Born into a Norththeast Washington, D.C., Phyllis Woods has led a life of trials but also great triumph – one few of the American University students she serves at the campus Chick-fil-A would have any idea about.
“It’s been tough but I’m going to keep going,” Woods said on a recent Tuesday afternoon while taking a break from cooking chicken sandwiches in AU’s Chick-fil-A
Woods, no taller than 5’2”, wears a baggy chef’s uniform covered in chicken grease, and at 11 p.m., she is five hours into her shift, which won’t end until midnight. She’ll then head home to Baltimore, an hour’s drive.
Woods’ life plan did not include being a short order cook in a fast-food restaurant on a college campus.
Raised primarily by her grandmother, Woods said that she learned everything from her and her close neighbors in D.C.
“My Grandmother was basically like my mother…I learned a lot from her, I learned a lot on my own,” Woods said. “The only thing I would have changed was if my mother had been around,” she continued.

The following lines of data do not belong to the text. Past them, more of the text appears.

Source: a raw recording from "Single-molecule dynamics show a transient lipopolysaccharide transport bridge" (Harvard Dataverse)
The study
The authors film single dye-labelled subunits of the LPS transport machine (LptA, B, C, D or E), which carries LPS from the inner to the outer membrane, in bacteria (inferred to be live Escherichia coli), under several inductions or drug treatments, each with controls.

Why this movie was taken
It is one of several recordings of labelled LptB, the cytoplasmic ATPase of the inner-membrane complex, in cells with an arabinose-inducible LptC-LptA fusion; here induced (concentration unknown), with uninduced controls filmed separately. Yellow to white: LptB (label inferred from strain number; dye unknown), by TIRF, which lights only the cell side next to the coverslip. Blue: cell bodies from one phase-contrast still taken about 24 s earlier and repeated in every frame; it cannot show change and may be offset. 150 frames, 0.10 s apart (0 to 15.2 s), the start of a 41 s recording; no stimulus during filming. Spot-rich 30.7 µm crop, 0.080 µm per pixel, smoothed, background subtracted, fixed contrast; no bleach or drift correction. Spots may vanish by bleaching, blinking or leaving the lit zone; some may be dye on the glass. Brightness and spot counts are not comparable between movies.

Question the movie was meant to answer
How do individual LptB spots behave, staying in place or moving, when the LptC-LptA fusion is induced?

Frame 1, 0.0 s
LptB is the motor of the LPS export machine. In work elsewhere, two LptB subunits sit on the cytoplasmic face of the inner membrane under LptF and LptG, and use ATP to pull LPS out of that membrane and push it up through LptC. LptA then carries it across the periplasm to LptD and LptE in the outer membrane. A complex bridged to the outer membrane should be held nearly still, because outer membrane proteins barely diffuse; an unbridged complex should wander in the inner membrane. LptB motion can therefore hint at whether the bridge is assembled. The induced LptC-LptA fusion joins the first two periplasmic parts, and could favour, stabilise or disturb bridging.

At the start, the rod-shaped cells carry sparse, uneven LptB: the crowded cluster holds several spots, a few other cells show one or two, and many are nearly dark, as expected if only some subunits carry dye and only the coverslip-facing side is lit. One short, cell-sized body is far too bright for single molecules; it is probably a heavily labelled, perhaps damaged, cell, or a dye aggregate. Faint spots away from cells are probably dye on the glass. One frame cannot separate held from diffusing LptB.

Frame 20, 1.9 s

Nicknamed ”Shorty” since her successful high school basketball days, Woods blazed a trail of athletic success in basketball and softball. After junior high school, Anacostia and Durham High Schools fought to get her on their teams. She first went to Anacostia, then transferred a year later to Durham.
“The coach at Anacostia worked me real hard and I learned a lot, but he had me high when I needed to be low and he just wouldn’t listen,” she said. “Me and him didn’t get along real well at all.”

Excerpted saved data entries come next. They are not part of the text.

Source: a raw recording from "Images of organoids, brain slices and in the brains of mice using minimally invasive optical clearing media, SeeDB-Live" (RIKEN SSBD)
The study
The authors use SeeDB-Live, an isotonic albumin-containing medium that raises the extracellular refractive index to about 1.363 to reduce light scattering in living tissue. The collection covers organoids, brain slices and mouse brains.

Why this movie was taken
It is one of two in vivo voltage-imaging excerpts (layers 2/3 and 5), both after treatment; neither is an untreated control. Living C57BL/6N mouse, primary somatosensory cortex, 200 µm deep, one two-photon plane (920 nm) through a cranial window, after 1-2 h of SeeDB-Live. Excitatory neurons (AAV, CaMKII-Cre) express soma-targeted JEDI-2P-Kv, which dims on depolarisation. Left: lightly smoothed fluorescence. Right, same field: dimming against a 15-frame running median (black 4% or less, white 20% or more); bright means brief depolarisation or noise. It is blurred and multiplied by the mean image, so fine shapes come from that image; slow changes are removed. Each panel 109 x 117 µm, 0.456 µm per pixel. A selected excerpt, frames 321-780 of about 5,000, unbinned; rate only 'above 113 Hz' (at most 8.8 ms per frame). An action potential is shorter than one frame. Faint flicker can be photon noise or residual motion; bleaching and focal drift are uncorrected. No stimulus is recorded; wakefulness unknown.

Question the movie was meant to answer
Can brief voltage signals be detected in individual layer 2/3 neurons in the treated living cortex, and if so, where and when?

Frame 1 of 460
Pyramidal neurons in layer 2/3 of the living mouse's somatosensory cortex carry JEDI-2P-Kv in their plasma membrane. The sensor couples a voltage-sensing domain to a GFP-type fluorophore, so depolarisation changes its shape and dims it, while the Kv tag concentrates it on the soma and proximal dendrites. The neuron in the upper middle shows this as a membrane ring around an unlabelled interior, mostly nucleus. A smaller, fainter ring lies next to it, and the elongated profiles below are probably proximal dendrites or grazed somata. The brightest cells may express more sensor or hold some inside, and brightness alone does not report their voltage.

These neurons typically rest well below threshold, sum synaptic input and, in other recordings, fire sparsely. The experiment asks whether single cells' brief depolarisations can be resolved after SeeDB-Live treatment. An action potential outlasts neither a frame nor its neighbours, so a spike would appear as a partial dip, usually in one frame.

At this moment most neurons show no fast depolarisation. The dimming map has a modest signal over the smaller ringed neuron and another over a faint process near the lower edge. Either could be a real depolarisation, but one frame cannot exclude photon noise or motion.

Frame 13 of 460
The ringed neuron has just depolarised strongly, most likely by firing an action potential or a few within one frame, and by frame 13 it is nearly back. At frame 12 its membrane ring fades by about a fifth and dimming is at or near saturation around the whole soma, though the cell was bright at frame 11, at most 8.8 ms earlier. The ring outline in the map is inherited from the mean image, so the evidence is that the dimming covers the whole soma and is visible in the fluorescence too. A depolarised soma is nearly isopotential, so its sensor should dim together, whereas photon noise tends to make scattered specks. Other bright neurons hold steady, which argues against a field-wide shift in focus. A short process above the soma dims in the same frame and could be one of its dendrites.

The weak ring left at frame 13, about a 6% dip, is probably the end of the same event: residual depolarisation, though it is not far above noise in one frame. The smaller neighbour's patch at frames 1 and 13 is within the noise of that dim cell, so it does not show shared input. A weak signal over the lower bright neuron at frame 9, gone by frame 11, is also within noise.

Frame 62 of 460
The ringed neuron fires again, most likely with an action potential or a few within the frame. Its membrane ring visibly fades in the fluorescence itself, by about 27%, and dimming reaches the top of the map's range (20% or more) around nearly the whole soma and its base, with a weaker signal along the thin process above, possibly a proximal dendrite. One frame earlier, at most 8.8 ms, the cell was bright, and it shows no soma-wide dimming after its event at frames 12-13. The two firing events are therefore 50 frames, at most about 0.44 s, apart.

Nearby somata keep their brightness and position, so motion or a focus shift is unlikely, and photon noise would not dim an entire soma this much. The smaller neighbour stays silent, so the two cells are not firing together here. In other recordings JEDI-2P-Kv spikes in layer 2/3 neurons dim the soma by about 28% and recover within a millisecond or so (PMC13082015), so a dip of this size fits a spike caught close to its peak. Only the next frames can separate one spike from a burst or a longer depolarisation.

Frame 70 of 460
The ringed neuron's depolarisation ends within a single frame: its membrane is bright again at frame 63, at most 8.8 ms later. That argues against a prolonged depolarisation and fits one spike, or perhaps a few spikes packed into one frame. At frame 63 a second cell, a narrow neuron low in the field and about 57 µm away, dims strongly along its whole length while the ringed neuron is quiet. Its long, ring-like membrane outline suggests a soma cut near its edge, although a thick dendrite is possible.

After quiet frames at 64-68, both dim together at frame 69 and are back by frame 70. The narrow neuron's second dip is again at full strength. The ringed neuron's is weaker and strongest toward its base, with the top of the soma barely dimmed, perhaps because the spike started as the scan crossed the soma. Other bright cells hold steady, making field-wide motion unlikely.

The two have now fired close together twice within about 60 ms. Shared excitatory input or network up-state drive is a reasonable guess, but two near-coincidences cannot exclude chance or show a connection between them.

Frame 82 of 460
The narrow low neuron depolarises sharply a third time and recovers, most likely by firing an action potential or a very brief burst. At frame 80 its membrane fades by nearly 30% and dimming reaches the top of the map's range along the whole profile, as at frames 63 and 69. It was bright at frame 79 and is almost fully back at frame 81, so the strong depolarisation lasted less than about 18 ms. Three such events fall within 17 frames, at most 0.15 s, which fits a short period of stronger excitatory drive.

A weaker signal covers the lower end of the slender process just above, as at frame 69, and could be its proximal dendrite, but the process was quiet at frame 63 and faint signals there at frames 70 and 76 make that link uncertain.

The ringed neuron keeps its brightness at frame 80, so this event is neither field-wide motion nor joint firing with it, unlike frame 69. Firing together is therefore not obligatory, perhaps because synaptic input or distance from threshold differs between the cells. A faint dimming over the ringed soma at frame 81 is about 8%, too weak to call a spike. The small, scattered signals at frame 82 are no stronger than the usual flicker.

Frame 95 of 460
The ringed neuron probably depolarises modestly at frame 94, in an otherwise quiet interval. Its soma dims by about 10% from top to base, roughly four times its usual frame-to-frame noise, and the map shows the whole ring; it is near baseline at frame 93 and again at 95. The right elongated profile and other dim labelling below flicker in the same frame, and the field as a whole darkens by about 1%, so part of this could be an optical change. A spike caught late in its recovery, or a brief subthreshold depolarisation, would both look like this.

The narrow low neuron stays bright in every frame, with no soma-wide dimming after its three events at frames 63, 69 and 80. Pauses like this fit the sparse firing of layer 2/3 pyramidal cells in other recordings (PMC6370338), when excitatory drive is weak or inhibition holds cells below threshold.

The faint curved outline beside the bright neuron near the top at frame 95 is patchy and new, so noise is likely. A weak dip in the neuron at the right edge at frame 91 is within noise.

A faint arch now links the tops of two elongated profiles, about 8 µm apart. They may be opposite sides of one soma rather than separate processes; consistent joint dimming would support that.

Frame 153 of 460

At Durham, Shorty found her stride. Over three years she amassed eight trophies — two of them MVP honors — in softball, basketball and track. She took a basketball scholarship to St. Paul’s College, a small community college in Lawrenceville, Virginia.
But soon afterwards — athletic disaster. Shorty tore ligaments in her knee after falling down awkwardly in practice. The college revoked her scholarship, forcing her to leave before finishing her associates degree.
Always one with grand dreams, her knee injury was her first major setback.
“I had always wanted to play basketball professionally, but you know, with the injury I just didn’t have the money to try and ride it out.”
Shorty quickly moved onto her next goal — opening her own restaurant.
Enrolling at ATI, a technical college in Virginia, she received an associate’s degree in the culinary arts. Since then, she has been trying to save money to pursue that vision.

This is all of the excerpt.